• _The task_: Which lines in the records below contain the word "that"? Copy each one out.

Entries taken from a collection:
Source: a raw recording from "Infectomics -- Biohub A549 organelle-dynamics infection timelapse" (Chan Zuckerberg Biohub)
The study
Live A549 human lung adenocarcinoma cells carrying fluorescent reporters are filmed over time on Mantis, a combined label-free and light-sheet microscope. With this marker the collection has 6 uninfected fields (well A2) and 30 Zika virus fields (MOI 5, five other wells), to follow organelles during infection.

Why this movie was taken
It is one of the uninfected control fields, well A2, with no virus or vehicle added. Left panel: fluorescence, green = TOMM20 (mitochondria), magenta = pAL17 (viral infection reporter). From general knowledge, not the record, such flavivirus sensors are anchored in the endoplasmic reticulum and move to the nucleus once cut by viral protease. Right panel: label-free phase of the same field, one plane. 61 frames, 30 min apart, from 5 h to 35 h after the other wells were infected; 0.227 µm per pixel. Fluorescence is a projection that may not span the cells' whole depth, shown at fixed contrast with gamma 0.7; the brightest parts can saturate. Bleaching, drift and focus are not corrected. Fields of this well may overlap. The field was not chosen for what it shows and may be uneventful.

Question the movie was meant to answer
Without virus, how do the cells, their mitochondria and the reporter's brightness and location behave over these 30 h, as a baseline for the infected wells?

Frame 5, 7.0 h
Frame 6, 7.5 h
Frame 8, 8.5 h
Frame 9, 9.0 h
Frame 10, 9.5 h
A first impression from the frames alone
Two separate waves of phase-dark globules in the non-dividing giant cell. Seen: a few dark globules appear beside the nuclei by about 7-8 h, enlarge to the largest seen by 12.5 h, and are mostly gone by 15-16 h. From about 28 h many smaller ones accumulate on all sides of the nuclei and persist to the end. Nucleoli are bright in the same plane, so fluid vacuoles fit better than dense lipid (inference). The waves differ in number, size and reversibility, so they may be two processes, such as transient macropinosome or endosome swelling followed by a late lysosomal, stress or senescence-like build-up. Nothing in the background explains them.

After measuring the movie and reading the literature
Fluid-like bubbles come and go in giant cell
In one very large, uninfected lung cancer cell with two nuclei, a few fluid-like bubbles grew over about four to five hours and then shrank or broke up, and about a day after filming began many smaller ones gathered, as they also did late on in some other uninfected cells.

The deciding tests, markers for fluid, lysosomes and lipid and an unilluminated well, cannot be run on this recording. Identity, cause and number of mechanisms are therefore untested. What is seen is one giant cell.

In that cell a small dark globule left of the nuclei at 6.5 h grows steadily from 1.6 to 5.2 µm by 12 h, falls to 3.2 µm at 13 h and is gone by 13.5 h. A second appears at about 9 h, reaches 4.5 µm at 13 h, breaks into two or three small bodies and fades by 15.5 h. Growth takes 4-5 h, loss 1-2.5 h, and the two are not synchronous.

• _Response to this task_:
It is one of the uninfected control fields, well A2, with no virus or vehicle added. Left panel: fluorescence, green = TOMM20 (mitochondria), magenta = pAL17 (viral infection reporter). From general knowledge, not the record, such flavivirus sensors are anchored in the endoplasmic reticulum and move to the nucleus once cut by viral protease. Right panel: label-free phase of the same field, one plane. 61 frames, 30 min apart, from 5 h to 35 h after the other wells were infected; 0.227 µm per pixel. Fluorescence is a projection that may not span the cells' whole depth, shown at fixed contrast with gamma 0.7; the brightest parts can saturate. Bleaching, drift and focus are not corrected. Fields of this well may overlap. The field was not chosen for what it shows and may be uneventful.
In that cell a small dark globule left of the nuclei at 6.5 h grows steadily from 1.6 to 5.2 µm by 12 h, falls to 3.2 µm at 13 h and is gone by 13.5 h. A second appears at about 9 h, reaches 4.5 µm at 13 h, breaks into two or three small bodies and fades by 15.5 h. Growth takes 4-5 h, loss 1-2.5 h, and the two are not synchronous.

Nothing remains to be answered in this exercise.